*** Opening Task inputs ***

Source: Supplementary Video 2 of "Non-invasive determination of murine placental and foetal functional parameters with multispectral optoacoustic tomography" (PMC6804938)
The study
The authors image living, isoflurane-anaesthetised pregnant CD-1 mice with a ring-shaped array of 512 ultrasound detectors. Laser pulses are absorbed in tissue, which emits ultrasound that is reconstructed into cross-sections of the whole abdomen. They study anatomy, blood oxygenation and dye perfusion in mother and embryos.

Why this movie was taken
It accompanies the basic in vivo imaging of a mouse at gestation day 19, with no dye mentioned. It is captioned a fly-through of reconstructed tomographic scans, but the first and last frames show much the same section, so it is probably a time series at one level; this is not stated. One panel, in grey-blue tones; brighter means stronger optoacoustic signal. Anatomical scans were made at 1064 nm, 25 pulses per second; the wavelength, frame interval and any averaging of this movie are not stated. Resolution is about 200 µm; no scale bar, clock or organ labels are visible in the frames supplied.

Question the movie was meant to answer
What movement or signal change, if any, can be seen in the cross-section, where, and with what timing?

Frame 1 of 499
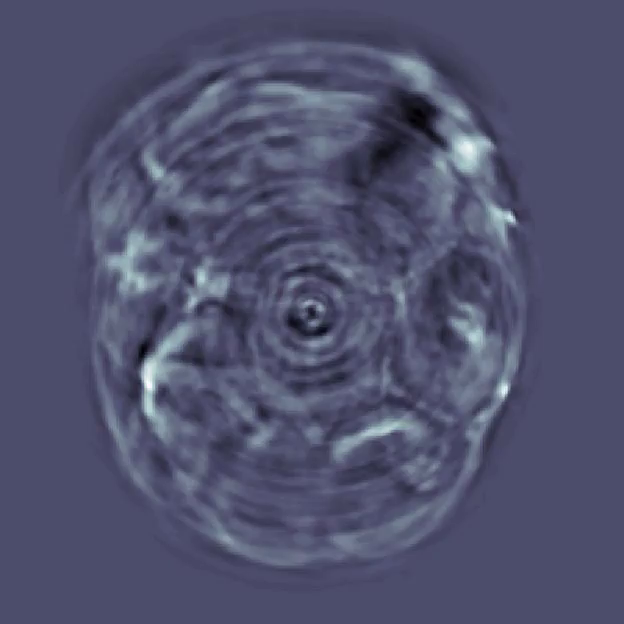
A near-term pregnant mouse is being imaged alive. At day 19 her uterine horns normally fill much of the abdomen, each foetus lying in its own sac beside a disc-shaped placenta. There, maternal blood bathes foetal capillaries in the labyrinth, exchanging oxygen and nutrients without the two circulations mixing. With no dye mentioned, haemoglobin is probably the main absorber, so strong signal most likely marks blood-rich tissue, though water and fat can contribute at 1064 nm. The recording can reveal displacement or blood-signal changes from maternal breathing, vessel pulsation, gut or uterine contraction, or foetal movement.

In this frame the body wall forms a continuous outline, with intense foci just beneath it that are probably superficial vessels. A rounded compartment lies against one flank, bounded by a thin septum and holding an irregular absorbing core; it could be a foetus in its sac, but bowel or another organ is possible. The curved, strongly absorbing bands deeper inside could be placental discs, vascular uterine wall or maternal organ margins. The concentric rings at the centre are reconstruction artefact, not anatomy, and the dark patch beside the strongest superficial focus need not be a bloodless cavity. One frame fixes a starting arrangement; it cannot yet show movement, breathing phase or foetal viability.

*** Closing Task inputs ***

What is required. Please write out all the data again word for word, but not the pictures.

Response below.
Source: Supplementary Video 2 of "Non-invasive determination of murine placental and foetal functional parameters with multispectral optoacoustic tomography" (PMC6804938)
The study
The authors image living, isoflurane-anaesthetised pregnant CD-1 mice with a ring-shaped array of 512 ultrasound detectors. Laser pulses are absorbed in tissue, which emits ultrasound that is reconstructed into cross-sections of the whole abdomen. They study anatomy, blood oxygenation and dye perfusion in mother and embryos.

Why this movie was taken
It accompanies the basic in vivo imaging of a mouse at gestation day 19, with no dye mentioned. It is captioned a fly-through of reconstructed tomographic scans, but the first and last frames show much the same section, so it is probably a time series at one level; this is not stated. One panel, in grey-blue tones; brighter means stronger optoacoustic signal. Anatomical scans were made at 1064 nm, 25 pulses per second; the wavelength, frame interval and any averaging of this movie are not stated. Resolution is about 200 µm; no scale bar, clock or organ labels are visible in the frames supplied.

Question the movie was meant to answer
What movement or signal change, if any, can be seen in the cross-section, where, and with what timing?

Frame 1 of 499
A near-term pregnant mouse is being imaged alive. At day 19 her uterine horns normally fill much of the abdomen, each foetus lying in its own sac beside a disc-shaped placenta. There, maternal blood bathes foetal capillaries in the labyrinth, exchanging oxygen and nutrients without the two circulations mixing. With no dye mentioned, haemoglobin is probably the main absorber, so strong signal most likely marks blood-rich tissue, though water and fat can contribute at 1064 nm. The recording can reveal displacement or blood-signal changes from maternal breathing, vessel pulsation, gut or uterine contraction, or foetal movement.

In this frame the body wall forms a continuous outline, with intense foci just beneath it that are probably superficial vessels. A rounded compartment lies against one flank, bounded by a thin septum and holding an irregular absorbing core; it could be a foetus in its sac, but bowel or another organ is possible. The curved, strongly absorbing bands deeper inside could be placental discs, vascular uterine wall or maternal organ margins. The concentric rings at the centre are reconstruction artefact, not anatomy, and the dark patch beside the strongest superficial focus need not be a bloodless cavity. One frame fixes a starting arrangement; it cannot yet show movement, breathing phase or foetal viability.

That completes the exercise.